# [WHAT YOU SHOULD DO]
Return, from the data that follows, each line that holds the word "Source".

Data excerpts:
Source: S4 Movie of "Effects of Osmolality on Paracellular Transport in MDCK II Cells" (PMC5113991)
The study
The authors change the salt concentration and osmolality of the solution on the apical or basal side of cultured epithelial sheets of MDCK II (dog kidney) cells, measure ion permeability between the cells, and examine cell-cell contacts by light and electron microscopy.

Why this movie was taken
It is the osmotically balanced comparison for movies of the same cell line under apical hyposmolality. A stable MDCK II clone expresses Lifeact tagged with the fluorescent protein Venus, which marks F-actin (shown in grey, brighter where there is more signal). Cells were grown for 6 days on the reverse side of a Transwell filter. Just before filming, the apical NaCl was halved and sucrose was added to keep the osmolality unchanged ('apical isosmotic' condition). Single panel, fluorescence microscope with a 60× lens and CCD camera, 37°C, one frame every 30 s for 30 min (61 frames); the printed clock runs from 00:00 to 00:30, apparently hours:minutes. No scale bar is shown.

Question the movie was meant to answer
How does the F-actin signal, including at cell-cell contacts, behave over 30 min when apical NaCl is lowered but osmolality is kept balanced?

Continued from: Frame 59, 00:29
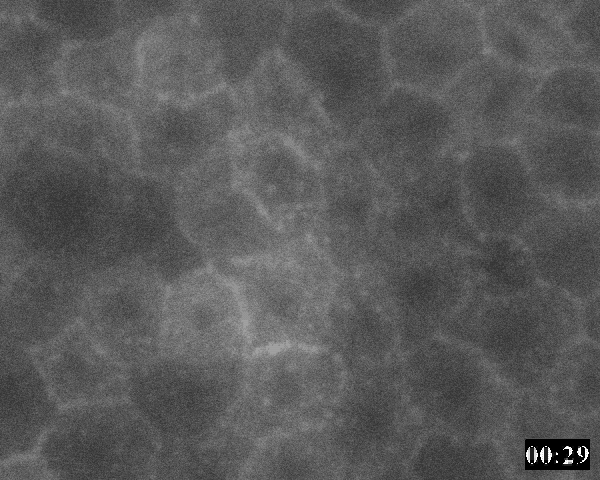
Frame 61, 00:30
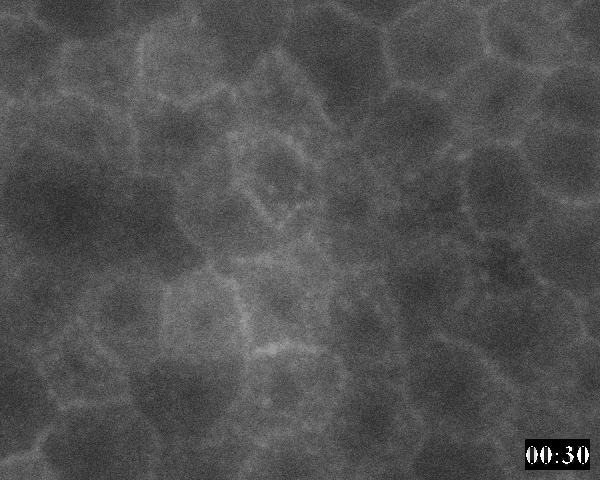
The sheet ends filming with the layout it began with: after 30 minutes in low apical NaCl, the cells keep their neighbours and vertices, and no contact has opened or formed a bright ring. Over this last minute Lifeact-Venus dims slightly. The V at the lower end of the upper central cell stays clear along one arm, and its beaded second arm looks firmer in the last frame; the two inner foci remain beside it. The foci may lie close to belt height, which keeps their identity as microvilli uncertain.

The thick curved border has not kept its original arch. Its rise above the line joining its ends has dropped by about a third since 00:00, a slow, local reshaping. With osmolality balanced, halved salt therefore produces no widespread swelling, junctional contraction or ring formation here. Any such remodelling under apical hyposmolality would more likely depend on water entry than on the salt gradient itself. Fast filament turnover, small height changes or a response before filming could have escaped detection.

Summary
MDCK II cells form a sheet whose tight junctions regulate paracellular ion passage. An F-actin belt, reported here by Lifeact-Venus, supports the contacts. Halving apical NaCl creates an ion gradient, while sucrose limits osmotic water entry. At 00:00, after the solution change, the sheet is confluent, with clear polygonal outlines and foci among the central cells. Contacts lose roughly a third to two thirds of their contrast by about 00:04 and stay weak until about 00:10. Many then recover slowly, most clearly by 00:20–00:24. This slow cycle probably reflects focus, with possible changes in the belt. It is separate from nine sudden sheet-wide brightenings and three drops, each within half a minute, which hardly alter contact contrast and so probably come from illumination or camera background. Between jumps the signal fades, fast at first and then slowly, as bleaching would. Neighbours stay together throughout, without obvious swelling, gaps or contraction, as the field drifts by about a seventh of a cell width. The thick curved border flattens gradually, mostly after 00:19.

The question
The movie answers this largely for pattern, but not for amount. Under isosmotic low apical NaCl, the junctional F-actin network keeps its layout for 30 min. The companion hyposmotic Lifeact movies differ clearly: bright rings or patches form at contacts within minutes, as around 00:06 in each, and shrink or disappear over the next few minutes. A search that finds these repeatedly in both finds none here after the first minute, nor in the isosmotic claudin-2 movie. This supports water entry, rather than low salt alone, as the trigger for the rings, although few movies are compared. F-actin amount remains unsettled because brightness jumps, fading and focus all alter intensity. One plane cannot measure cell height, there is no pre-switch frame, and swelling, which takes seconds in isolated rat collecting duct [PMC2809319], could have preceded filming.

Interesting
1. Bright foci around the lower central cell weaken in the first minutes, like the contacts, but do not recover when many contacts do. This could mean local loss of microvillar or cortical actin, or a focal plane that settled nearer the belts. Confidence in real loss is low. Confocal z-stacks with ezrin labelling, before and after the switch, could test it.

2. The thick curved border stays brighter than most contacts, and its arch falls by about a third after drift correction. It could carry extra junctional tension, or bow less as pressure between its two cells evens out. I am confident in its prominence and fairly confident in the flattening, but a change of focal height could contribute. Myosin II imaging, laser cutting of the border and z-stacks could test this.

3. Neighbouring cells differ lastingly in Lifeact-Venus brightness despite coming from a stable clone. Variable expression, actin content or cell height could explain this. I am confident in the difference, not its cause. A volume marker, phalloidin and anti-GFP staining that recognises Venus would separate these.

* * *

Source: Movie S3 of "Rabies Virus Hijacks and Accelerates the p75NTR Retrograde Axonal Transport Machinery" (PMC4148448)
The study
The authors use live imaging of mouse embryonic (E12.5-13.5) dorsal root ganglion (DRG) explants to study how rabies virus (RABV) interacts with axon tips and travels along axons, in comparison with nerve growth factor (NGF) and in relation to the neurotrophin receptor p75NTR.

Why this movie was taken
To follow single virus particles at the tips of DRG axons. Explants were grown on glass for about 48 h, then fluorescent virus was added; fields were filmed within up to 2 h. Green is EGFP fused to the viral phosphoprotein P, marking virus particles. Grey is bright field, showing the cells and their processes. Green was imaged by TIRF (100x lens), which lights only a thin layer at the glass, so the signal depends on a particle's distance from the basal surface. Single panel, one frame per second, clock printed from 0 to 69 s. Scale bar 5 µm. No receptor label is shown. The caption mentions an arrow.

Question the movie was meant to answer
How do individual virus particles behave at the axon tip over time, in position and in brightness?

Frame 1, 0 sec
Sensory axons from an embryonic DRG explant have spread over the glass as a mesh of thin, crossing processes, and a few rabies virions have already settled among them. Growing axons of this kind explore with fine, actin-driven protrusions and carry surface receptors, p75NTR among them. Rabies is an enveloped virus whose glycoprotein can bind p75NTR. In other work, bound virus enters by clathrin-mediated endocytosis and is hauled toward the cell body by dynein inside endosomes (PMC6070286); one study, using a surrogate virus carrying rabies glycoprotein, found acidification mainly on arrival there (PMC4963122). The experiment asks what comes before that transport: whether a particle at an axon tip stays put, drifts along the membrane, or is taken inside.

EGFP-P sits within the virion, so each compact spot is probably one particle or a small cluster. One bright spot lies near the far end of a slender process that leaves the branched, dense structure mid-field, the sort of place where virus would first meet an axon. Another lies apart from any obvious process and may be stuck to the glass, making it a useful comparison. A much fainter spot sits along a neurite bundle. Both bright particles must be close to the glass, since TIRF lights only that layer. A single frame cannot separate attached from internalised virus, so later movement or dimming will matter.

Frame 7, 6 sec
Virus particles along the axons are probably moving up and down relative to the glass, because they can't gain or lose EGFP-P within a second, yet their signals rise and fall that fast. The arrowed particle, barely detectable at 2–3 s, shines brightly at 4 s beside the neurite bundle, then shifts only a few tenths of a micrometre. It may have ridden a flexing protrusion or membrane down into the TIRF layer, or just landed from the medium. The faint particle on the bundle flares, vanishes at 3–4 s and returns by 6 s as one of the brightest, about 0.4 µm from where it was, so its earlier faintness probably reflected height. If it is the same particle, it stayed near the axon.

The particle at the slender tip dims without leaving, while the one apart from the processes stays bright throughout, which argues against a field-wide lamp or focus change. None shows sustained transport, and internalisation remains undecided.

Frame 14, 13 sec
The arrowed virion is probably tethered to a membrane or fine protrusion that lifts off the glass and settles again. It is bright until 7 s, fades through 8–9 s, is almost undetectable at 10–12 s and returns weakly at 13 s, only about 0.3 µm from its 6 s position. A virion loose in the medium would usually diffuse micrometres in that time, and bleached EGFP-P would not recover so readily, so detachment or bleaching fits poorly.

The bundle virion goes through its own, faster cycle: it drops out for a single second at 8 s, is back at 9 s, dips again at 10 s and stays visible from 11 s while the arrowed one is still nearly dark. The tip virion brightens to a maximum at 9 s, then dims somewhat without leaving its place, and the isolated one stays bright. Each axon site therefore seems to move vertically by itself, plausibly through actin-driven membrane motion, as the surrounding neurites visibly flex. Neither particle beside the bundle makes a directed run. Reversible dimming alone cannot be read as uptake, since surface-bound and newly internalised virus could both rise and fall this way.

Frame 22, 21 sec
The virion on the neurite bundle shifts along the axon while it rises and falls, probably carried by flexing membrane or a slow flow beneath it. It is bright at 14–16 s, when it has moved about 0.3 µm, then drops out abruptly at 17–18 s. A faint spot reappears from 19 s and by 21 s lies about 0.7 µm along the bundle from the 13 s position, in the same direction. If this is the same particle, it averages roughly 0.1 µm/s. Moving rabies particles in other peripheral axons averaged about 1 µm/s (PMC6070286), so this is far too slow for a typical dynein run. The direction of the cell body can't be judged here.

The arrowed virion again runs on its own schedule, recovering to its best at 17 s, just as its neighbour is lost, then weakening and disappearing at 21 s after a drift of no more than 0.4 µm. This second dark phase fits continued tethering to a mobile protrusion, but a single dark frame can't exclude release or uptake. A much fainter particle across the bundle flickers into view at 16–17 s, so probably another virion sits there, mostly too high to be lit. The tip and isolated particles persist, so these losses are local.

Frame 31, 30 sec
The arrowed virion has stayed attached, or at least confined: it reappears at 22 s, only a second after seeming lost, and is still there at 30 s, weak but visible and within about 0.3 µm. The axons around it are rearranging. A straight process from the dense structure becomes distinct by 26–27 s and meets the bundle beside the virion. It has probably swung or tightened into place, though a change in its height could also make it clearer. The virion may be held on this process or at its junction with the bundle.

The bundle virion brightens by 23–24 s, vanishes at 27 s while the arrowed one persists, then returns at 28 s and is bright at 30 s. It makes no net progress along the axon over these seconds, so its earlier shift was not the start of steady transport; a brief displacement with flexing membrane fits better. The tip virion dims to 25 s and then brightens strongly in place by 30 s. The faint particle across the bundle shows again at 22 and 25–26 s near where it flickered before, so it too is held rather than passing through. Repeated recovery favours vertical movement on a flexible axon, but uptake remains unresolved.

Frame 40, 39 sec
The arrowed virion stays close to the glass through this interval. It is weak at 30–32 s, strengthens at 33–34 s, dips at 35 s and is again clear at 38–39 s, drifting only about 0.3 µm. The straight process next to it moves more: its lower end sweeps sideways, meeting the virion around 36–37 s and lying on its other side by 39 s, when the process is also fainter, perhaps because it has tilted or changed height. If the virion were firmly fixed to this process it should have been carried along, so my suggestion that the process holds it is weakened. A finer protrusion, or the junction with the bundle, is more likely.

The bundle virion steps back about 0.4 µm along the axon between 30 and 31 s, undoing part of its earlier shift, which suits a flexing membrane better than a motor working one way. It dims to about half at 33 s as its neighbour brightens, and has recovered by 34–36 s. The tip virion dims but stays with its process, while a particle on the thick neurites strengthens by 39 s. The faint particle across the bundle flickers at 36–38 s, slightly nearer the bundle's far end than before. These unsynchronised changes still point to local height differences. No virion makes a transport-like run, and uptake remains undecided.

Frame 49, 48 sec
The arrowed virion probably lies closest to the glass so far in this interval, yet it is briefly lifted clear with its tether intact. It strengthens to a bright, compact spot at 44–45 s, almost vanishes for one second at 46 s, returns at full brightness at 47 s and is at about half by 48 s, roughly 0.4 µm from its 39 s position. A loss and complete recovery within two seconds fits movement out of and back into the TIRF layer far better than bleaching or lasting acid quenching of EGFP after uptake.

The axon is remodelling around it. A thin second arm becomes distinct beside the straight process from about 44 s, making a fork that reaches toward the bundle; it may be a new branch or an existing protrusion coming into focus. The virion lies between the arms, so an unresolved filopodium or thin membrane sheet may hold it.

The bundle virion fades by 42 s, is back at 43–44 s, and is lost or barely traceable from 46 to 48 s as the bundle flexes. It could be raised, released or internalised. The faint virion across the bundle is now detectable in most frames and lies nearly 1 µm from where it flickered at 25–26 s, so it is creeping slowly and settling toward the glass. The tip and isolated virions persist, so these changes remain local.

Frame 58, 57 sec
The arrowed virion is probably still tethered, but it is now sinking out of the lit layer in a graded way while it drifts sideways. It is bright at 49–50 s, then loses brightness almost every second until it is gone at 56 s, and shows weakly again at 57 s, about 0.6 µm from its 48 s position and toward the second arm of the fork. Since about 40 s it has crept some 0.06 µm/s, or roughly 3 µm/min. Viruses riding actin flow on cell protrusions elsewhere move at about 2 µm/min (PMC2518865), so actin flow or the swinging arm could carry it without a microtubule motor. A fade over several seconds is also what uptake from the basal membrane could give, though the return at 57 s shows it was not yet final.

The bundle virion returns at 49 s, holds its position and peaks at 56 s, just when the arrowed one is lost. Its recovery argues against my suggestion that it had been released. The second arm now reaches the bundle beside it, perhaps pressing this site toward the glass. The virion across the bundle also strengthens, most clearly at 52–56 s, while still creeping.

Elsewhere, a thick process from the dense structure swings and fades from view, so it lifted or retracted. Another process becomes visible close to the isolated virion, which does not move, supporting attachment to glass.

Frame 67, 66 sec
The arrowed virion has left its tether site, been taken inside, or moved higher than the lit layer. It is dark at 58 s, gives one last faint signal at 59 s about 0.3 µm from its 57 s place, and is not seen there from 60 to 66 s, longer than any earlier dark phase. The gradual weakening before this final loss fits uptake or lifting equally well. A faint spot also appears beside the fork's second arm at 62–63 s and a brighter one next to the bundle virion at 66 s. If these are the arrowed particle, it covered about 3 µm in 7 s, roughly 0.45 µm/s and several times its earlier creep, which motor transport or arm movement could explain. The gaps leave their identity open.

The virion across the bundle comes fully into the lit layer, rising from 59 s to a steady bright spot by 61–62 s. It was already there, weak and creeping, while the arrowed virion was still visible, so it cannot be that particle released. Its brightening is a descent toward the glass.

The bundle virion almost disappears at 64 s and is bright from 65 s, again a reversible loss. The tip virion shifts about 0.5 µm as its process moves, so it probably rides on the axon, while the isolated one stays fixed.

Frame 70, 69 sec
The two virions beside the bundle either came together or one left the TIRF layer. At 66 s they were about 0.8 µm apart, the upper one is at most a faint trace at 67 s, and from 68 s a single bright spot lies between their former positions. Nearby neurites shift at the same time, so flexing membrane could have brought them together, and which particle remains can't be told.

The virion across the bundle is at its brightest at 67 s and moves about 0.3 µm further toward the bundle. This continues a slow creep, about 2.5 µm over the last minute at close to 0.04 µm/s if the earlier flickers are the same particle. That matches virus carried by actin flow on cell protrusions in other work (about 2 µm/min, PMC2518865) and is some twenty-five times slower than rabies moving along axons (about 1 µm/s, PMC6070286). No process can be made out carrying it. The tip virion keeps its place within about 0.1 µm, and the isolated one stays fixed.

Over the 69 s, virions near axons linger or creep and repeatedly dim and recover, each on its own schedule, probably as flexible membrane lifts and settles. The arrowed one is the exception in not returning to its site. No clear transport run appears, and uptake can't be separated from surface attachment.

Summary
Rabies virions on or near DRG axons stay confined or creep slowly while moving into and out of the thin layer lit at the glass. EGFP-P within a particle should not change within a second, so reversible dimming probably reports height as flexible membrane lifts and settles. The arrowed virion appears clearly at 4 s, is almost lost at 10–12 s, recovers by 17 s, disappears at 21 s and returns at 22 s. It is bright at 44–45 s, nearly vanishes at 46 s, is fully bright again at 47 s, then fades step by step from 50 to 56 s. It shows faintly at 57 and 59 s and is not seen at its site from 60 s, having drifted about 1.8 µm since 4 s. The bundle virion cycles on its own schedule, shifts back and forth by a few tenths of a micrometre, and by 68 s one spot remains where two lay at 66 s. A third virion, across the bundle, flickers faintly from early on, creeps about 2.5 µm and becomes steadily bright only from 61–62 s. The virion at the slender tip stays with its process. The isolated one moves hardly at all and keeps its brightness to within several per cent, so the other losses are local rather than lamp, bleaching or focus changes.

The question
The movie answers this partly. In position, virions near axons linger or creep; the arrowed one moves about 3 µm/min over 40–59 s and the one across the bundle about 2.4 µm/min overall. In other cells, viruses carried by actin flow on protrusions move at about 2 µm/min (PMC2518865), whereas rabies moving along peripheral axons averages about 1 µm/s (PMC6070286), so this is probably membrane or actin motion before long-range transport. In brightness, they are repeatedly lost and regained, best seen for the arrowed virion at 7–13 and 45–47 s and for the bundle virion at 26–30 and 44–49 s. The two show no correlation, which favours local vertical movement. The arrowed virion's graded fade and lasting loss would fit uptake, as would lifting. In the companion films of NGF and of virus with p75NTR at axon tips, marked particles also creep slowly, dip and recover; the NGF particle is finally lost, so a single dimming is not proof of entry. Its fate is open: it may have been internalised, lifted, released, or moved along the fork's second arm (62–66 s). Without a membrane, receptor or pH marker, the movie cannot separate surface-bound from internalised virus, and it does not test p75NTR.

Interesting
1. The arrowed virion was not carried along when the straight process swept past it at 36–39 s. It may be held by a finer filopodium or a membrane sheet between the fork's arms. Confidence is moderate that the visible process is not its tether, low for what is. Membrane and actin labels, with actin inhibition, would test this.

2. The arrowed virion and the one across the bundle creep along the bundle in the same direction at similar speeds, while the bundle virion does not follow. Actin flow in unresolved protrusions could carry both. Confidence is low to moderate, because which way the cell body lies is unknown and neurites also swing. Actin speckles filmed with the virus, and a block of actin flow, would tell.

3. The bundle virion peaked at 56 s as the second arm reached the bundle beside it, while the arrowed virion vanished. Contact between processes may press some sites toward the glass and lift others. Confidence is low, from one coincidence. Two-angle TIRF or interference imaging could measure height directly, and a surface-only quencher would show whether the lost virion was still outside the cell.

# [RESULT OF THE TASK]
Source: S4 Movie of "Effects of Osmolality on Paracellular Transport in MDCK II Cells" (PMC5113991)
Source: Movie S3 of "Rabies Virus Hijacks and Accelerates the p75NTR Retrograde Axonal Transport Machinery" (PMC4148448)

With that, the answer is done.